叶青梧去南砚和子苏房里看了一圈回来就进了寝室,寝室里也有一套文房四宝,写写画画又是半夜,夏至只记得叶青梧睡下的时候都已经是三更天了。
翌日,巳时未到,叶青梧再次带着南砚与子苏出了宫,多日来,京城上至达官贵族,下至黎民百姓都自觉的不再穿白衣,从白衣药馆的白衣姑娘,到白衣书馆的白衣先生,他们自认自己穿不出这一身白衣的风骨。
从马车上跳下来是一处书院,前些天在书馆出现的不少人都来了这里,今日是书院开门的第一天,不过,不是招收学生,而是招收先生。
巳时三刻,书院的大门口已经排了长长的一队,各人手里都拿着一块牌子,上面写着编号,届时对号入座。
待编号发放完毕,叶青梧站在了书院中央的台子上,高声道:“大家不必觉得奇怪,门外的告示上已经写清楚了,今日是招收先生,招收二字应当很清楚,这白衣书院,不是谁都能进来做先生的。先生的考核有三项,大家可有异议吗?”
当然有异议!
对于书院,从来都是请德高望重的老先生来讲学,至于考核,更是从未有过的现象,一石激起千层浪,叶青梧一语说完,下面就像炸开了锅一样,众说纷纭。
叶青梧手中折扇轻轻拍了拍,笑道:“各位都觉得自己学问做的好,可据我所知,有人会教授学生,有人不会教授学生,于是,这就是考核的意义所在了,既然大家都没有异议,考核就开始吧。

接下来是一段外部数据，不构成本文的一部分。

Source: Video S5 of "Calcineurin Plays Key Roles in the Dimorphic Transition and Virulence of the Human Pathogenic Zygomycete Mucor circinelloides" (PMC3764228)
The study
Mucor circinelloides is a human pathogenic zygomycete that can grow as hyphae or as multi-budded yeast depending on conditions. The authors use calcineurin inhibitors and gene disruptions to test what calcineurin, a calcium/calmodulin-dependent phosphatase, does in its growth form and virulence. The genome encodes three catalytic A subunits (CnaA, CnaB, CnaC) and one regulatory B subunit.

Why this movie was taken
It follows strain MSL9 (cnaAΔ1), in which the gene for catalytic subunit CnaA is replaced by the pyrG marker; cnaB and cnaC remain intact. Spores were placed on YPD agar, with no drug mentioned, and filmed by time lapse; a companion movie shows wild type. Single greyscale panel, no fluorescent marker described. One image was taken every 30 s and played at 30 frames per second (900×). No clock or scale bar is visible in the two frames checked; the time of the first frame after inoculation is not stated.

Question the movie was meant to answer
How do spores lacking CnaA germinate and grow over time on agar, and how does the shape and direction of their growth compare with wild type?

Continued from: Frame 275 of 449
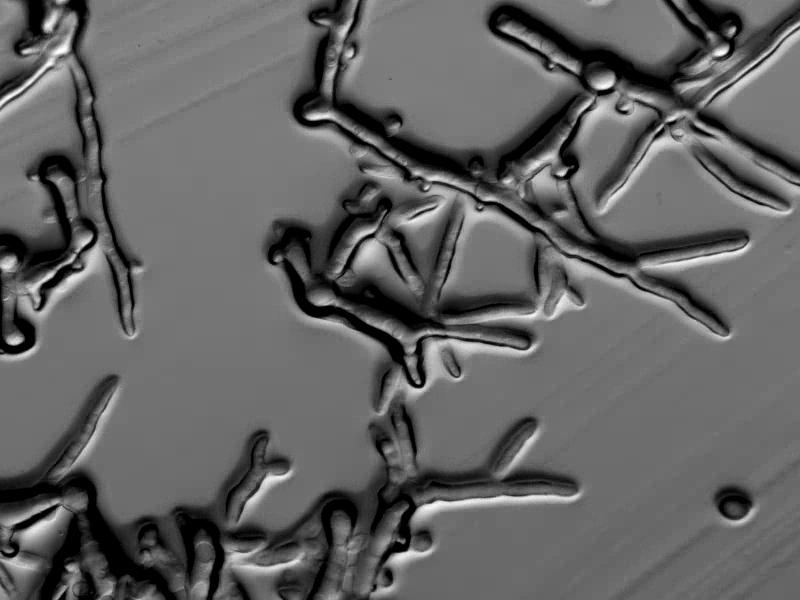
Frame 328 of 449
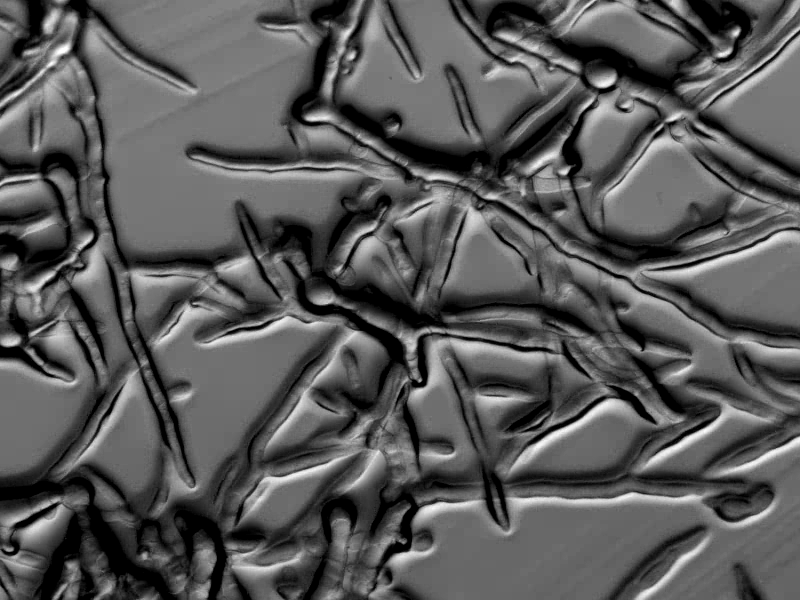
The mutant germlings are becoming a crossing hyphal network, because each tip keeps extending while new tips open behind or beside it. The hypha leaving the crowded group forks about halfway through these 26.5 minutes, and its forward daughter holds the parent's pace until it reaches the tiniest spore. One daughter of the first germling's split tip sprouts a side branch close behind its apex before leaving view. Secretory supply is therefore probably growing with the mycelium.

Branches also open farther back: a small knob under two spore diameters behind a neighbouring long hypha's apex becomes a branch that splits again, and pointed hyphae emerge around the central spore's knobbed tube. One blurred tip beside the first germling's hypha lengthens backward to about five spore diameters, making a branch likelier, though its origin is hidden.

The tiniest spore at last polarises: a corner on the side facing away from that hypha draws out into a short process before the hypha arrives, so contact did not trigger it. It too had first swelled to nearly the width at which the other small spores germinated.

Where tips converge, some bend alongside others, probably deflected by contact; fusion cannot be judged. Without CnaA, growth remains hyphal, with no budding yeast evident.

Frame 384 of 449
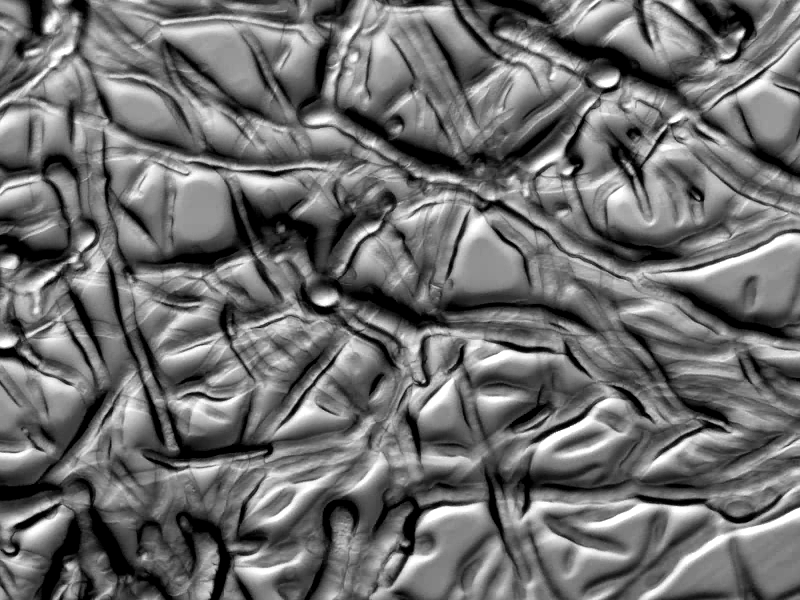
The mutant mycelium is now filling in the space between its older hyphae. A side knob on a long hypha lengthens and forks within about 5 minutes, and in about another 5 its daughters meet neighbouring hyphae. Within the first 7 minutes, short blunt tips also appear in gaps that were empty, and more follow. Branching probably therefore adds apices throughout the colony, which in an invasive fungus would improve access to nutrients.

The long tips keep their pace, gaining roughly one large-spore diameter per 5 minutes until they leave view or reach others, while the old blunt tubes stay nearly static. Secretion probably still serves only selected apices.

One sharply focused hypha emerges among the crowded ones about 11 minutes in, extends about three diameters and passes a long hypha, slowing slightly at most. It probably climbs over it, favouring crossing over fusion. Hyphae also run side by side in bundles. No budding is evident, so losing CnaA still leaves dense hyphal growth; wild type also fills its field in the companion movie, so density alone does not mark the mutant.

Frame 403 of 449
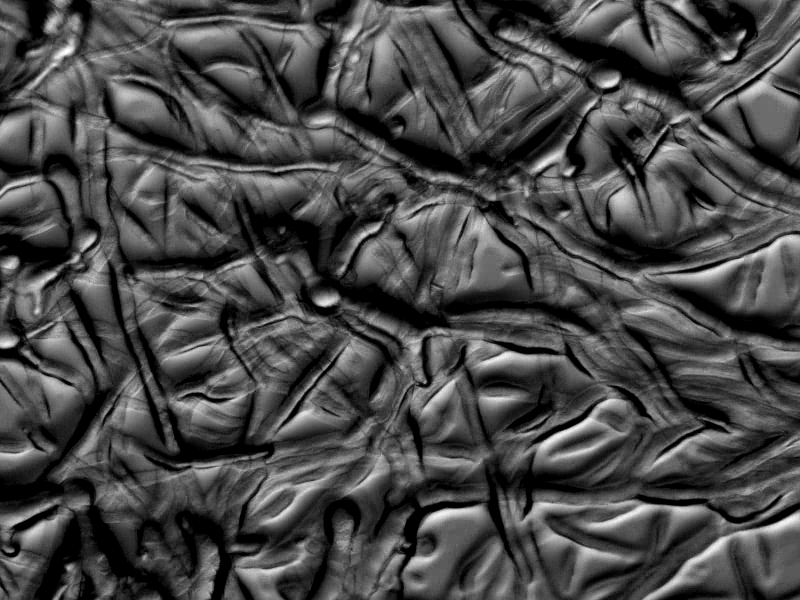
The mutant mycelium is closing its remaining gaps with short new hyphae, while the older framework hardly moves. In the open patch up and to one side of the central spore, one small tip appears at the edge within about 1.5 minutes. Several short, pointed tips follow by 4.5 minutes, and oblique hyphae cross much of the patch by 6.5 minutes. Over the whole 9.5 minutes, a peg in another gap lengthens and gains a neighbour, and small knobs appear in two more.

Each new tip probably has its own focused secretion, supplied by the mature hyphae around it. Their bases are hidden, however: some may be branches from the gap's edge, others hyphae rising from the agar or passing beneath, so I should not have counted every new tip as a branch.

The old blunt tubes remain nearly static. Without CnaA, new growth sites still become hyphae, not evident buds. Gap filling of this kind also happens late in the companion wild-type movie, so it is probably ordinary colony growth rather than a mutant trait.

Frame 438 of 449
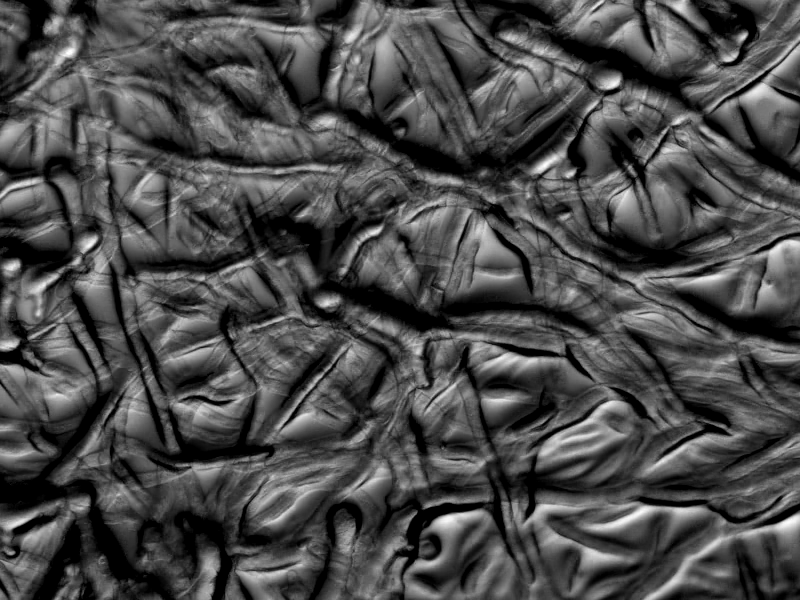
Within the view, the mutant mycelium is now thickening into a mat. In the domed gap between the central hyphae, the small tip at its edge lengthens inward over about 3 minutes into a ridge that crosses most of the gap. The smooth patch beside a rounded knob among the crowded tubes becomes furrowed over roughly 6 to 9 minutes. Later change there is mostly sharpening, whereas the gaps in the upper left keep filling with fine, overlapping hyphae to the end of these 17.5 minutes.

Many of the new ridges are smooth and lack a clear apex. They probably mark hyphae pushing up beneath a shared surface of agar or liquid film, so my last note was too confident in counting such ridges directly as hyphae. The domed gap's ridge supports this, because its leading end advances about as fast as an exposed tip, or faster. The thick framework and old blunt tubes barely move, consistent with wall growth remaining local. No budding is evident without CnaA, but crowding now hides tip shape and branch origins, making this stage poor for comparing directionality with wild type.

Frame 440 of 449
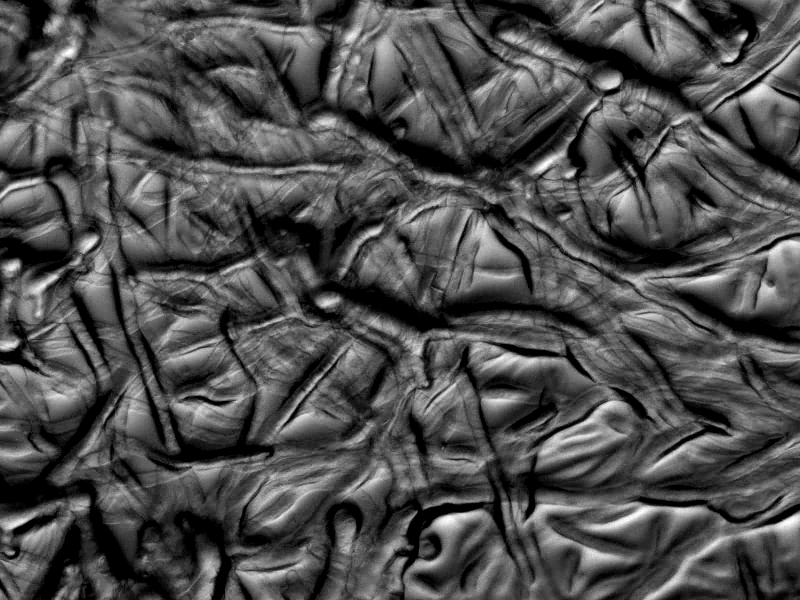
The mutant mycelium stays almost unchanged in this minute, but at least one new tip breaks the surface. In the smooth triangular gap beside the domed one, a speck barely visible at the start swells into a small, distinct knob, and faint relief deepens in another smooth gap. The thick hyphae, the old blunt tubes and the ridges crossing the central domed gap all keep their positions, and the fine, overlapping hyphae in the crowded region gain no clear length.

Growth has therefore not stopped. Earlier, a fast, exposed apex moved by roughly a seventh of a large-spore diameter in a minute, but here few apices are exposed, and those still extending may be buried, out of focus or beyond the view. The stillness of the older walls fits extension confined to tips, with mature wall probably too stiff to yield. The colony's margin lies outside the view, so outward spread cannot be judged.

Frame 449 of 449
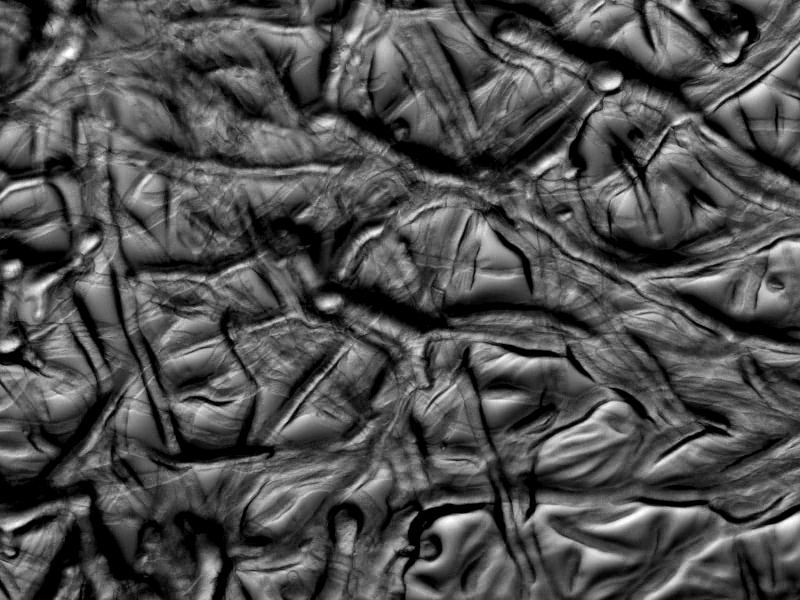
The mutant mycelium is still growing, but only at a few small sites within an otherwise fixed framework. In the smooth triangular gap to the right of the central domed one, the tiny knob enlarges steadily over 4.5 minutes to roughly twice its width. In another smooth gap near the upper right, a fine ridge comes to cross an existing one within about 2.5 minutes, then sharpens.

The knob is probably a hyphal apex pushing up from below, seen nearly end-on, which would explain why it widens without becoming a tube; a short side branch is also possible, and its base is hidden. The ridge may mark a hypha passing under the surface film. Both support the idea that active tips are buried.

Thick hyphae and old blunt tubes keep their places. To the end, growth without CnaA remains hyphal with no clear budding, unlike the clustered round buds of the companion mutant lacking the regulatory subunit. CnaB or CnaC therefore probably supplies the calcineurin activity that hyphal growth needs. Wild type reaches a similarly crowded stage, so only the earlier tip splitting remains a candidate effect of losing CnaA.

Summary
A Mucor spore swells by water uptake and wall growth over its whole surface, then focuses secretion at chosen sites so that turgor drives out tubes. Times here run from the first frame. The spores lacking CnaA swelled evenly at first; one touching a neighbour elongated by about 20 min and the first large one bulged at about 26 min. By 39 min that bulge had become two diverging germ tubes, and by 68 min most large spores had one to three tubes. Between about 87 and 99 min many blunt tips flattened, split or made knobs, while one germling kept a tapered, fast tip. That tip also split at about 121 min, and by 137 min both daughters had extended at or slightly above the parent's pace. Clustered lobes drew out into radiating hyphae over the same period. The tiniest spore polarised last, from about 140 min. By 164 min the germlings formed a crossing network, and from then to 224 min new tips and ridges filled the gaps. Older walls stayed nearly fixed throughout, as expected if growth is confined to tips. Vesicles and calcineurin activity were not visible.

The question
Spores lacking CnaA germinate by swelling, then grow as tubular, branching hyphae, with no clear budding (frames 57, 79, 137 and 328). The companion mutant lacking the regulatory subunit makes only clustered buds, so CnaB or CnaC probably supplies the calcineurin activity that hyphal growth needs. Germ tubes emerge with no common direction, but wild-type spores also make several diverging tubes. The clearest difference is at the tip. Many mutant tubes become blunt, knobbed or forked and spread growth among several fronts (190–235), and a fast tip also splits (240–244), whereas wild-type primary tubes of similar relative length keep one tip, curve, and branch mainly from the side. This fits a loss of sustained single-direction growth, but rests on one movie per strain with different contrast and no stated scale. Some mutant tips also extend fairly straight (235, 275). From about frame 403 crowding prevents comparison; wild type becomes equally dense.

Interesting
1. Starting widths differed more than threefold, yet most isolated spores polarised only after reaching widths within about 1.6-fold of one another, so the smallest swelled longest. Wild-type small sporangiospores likewise swell to the size of large ones before making germ tubes (PMC3116813). A size threshold may gate polarity and would not need CnaA. I am fairly sure of the trend, from few spores. Loss of CnaA is reported to enlarge spores (PMC6936849), so compare size-sorted mutant and wild-type spores.

2. The three-tube spore's rounded, thick tube nearly stopped by about 108 min and stayed static, while its sister tubes went on to make hyphae. Some wild-type germ tubes also stop while branches take over, so arrest is probably normal redirection of secretion. The arrest is clear, the cause a guess. Image labelled vesicles or actin, and ablate active sister tips to see whether the tube resumes.

3. Tips repeatedly flattened and split, yet split lobes could refocus, and one fast tip's daughters each kept at least the parent's pace. CnaA may stabilise the apex, or growing secretory supply may exceed one tip's capacity. The splitting is certain; its link to CnaA is supported by the wild-type movie but not proven. Count splits in wild type, mutant and cnaA-complemented strains, with calcium and vesicle reporters.

”
她利用没人上来说话而装作看不出,手中折扇一挥,示意方智等人立刻安排。
在列的各位并不是都有功名在身的,但是他们并没有想到,他们会像当年的科考一样,再次坐在考试房里,由叶青朗等人亲自监考,发放白纸开始答题。
第一场的考核总共也就是一道,是一道看似很大的题,就在这些人的隔壁,摆着两张桌子,南砚与子苏也在答题。
何为家?何为国?
笔声沙沙,尽管众人多有不解,可也依然用心答题,不过,叶青朗却眉头紧锁,只是夫子考核而已,用得着出这种题吗?
考核不分时间,只要觉得答好了,就可以离开,时间不限,当然,如果觉得没答好便可继续答题,时间也不限。
第二场考核是在下午,仍然只有一道题。
何为民?何为生?
是夜,叶青梧和南砚亲自坐在书房里翻看那些人交上来的答卷,再次让叶青朗大惑不解,这种事大可以交给他去做,可叶青梧没有。
“娘亲,你为何不看我和哥哥做的答案?”子苏百无聊赖的看着忙碌的叶青朗和南砚,口里嚼着桂花糕,小腿也烦躁的踢来踢去。
叶青梧笑笑,摸摸她的头,“你的答案,我不用看也知道。”
她自己教出来的孩子,自己还能不懂吗?更何况,今天两人答题时,她就在身边。
南砚也笑了笑,将一张卷子放到叶青梧面前,“娘亲,你看这个。”
叶青梧扫了一眼题头,上面写着考核人的名字,沈凡。
“大家为国,是为一个天下,由无数百姓的小家组成。古人讲,修身、齐家、治国、平天下,依小生看,国不安,则家不安,当先大家后小家,天下若平,方可能治,国安方民安,民安则国泰……”
叶青梧挑挑眉,朝南砚笑道:“你觉得如何?”
南砚翻了翻,将一份卷子从里面抽出来,“娘亲,儿子以前听娘亲讲过名将霍去病的故事,他曾说过,匈奴不灭,何以家为,依儿子看,国不安,何为家?若国动荡不安,则家不能安,有和没有,又有何意?”